OBJECTIVE: This study aimed to introduce the EBM on Fast Healthcare Interoperability Resources (FHIR) project (EBMonFHIR), which is extending the methods and infrastructure of Health Level Seven (HL7) FHIR to provide an interoperability standard for the electronic exchange of health-related scientific knowledge.
METHODS: As an ongoing process, the project creates and refines FHIR resources to represent evidence from clinical studies and syntheses of those studies and develops tools to assist with the creation and visualization of FHIR resources.
RESULTS: The EBMonFHIR project created FHIR resources (ie, ArtifactAssessment, Citation, Evidence, EvidenceReport, and EvidenceVariable) for representing evidence. The COVID-19 Knowledge Accelerator (COKA) project, now Health Evidence Knowledge Accelerator (HEvKA), took this work further and created FHIR resources that express EvidenceReport, Citation, and ArtifactAssessment concepts.

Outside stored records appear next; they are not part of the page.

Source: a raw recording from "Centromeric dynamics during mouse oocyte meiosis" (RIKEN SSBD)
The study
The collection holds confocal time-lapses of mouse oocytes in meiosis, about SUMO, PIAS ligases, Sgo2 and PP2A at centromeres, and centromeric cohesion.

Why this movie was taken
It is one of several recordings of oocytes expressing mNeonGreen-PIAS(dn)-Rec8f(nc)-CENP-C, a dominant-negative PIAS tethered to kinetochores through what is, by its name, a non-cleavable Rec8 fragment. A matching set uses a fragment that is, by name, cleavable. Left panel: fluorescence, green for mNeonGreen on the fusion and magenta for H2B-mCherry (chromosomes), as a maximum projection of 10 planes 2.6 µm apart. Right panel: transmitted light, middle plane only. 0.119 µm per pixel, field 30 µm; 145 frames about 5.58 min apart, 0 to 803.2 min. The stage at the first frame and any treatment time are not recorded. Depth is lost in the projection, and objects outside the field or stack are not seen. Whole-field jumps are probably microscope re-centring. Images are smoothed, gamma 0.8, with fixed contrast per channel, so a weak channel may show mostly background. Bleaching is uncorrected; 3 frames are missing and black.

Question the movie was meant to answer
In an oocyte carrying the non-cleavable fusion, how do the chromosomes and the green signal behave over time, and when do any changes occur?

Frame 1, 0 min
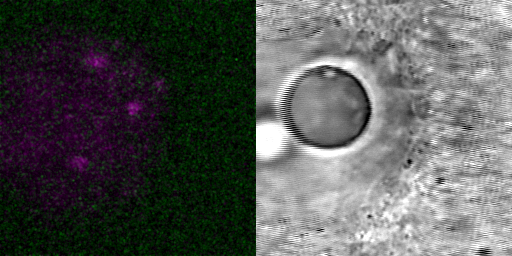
This is a mouse oocyte arrested in prophase I, with its germinal vesicle (nucleus) still intact. In transmitted light, smooth nucleoplasm surrounds a large, dense nucleolus about 10 µm across and gives way to granular cytoplasm. H2B-mCherry fills the same nuclear area faintly, with a few brighter foci that are probably heterochromatin clusters (chromocentres). Individual bivalents cannot be made out, so the chromosomes have not condensed for division.

When such oocytes resume meiosis, CDK1 activation breaks down the nuclear envelope, the nucleolus disassembles, and bivalents condense and align on a spindle over several hours. Separase then cleaves Rec8 cohesin along the arms, separating homologues, while Sgo2-PP2A keeps pericentromeric Rec8 dephosphorylated and uncut, holding sister chromatids together until meiosis II [PMC5612927].

The fusion uses CENP-C to place dominant-negative PIAS at kinetochores, where it should oppose local SUMO ligation. Its Rec8 linker, non-cleavable by name, should keep PIAS(dn) attached even when separase is active; the cleavable version could release it, and so might serve as a separase sensor.

For now, mNeonGreen marks no centromeres. Its weak, grainy signal lies over the cytoplasm and is clearly dimmer over the germinal vesicle, as if the fusion is already made but kept out of the nucleus. Cytoplasmic autofluorescence could contribute to that contrast.

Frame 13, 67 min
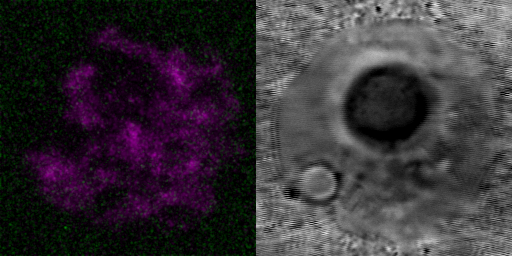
The oocyte is leaving its prophase arrest: its chromatin has begun to condense while the germinal vesicle still looks intact. Until about 33 min, H2B stayed diffuse with discrete chromocentres. By 45 min its outline turned ragged, and by 67 min the chromatin had gathered into brighter clumps and strands separated by dark gaps, including one roughly over the nucleolus.

Rising CDK1 activity, with condensin already in the nucleus, probably drives this compaction. Continued H2B-mCherry expression could add to the brightening, but would not by itself empty the gaps. A smooth zone about 25 µm across still excludes cytoplasmic granules, and the large nucleolus and a smaller spherical body, perhaps a second nucleolus, persist. Envelope breakdown is therefore not evident, although small breaks could escape detection here.

mNeonGreen still marks no centromeres, and it stays dimmer over the germinal vesicle than over the cytoplasm through 67 min. That supports an intact nuclear barrier. CENP-C can bind centromeres before breakdown, so the fusion's absence from them is probably because it is too large to cross the envelope and has not been imported, rather than because it is missing from the oocyte.

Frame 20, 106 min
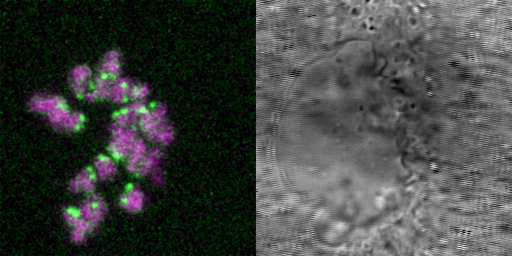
The oocyte has broken down its germinal vesicle and entered prometaphase I. Its large nucleolus shrank and distorted by 73 min and was gone by 78 min, while the smooth nucleoplasmic zone lost its regular outline and granules moved in. mNeonGreen is still dimmer over the nucleus at 73 min, but by 78 min it is nearly even across nucleus and cytoplasm, so the nuclear barrier probably failed in that interval. H2B chromatin, still cloudy at 78 min, then resolved into compact bodies, probably bivalents, some too crowded to separate, gathered in an arc. High CDK1 with condensin probably drives this. The arc borders a granule-free area that could be residual nucleoplasm or an early microtubule mass; no tubulin marker decides.

PIAS(dn) now marks kinetochores: mNeonGreen foci are absent at 78 min, first appear by 84 min and brighten steadily to 106 min, many at chromosome ends, as expected for telocentric mouse chromosomes. Loading directly after the nuclear exclusion ends suggests that cytoplasmic fusion simply gained access to the centromeres, although continued translation or CDK1-enhanced CENP-C binding could contribute to the rise.

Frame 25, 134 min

The group is (1) continually refining FHIR resources to support the representation of EBM; (2) developing controlled terminology related to EBM (ie, study design, statistic type, statistical model, and risk of bias); and (3) developing tools to facilitate the visualization and data entry of EBM information into FHIR resources, including human-readable interfaces and JSON viewers.
CONCLUSIONS: EBMonFHIR resources in conjunction with other FHIR resources can support relaying EBM components in a manner that is interoperable and consumable by downstream tools and health information technology systems to support the users of evidence.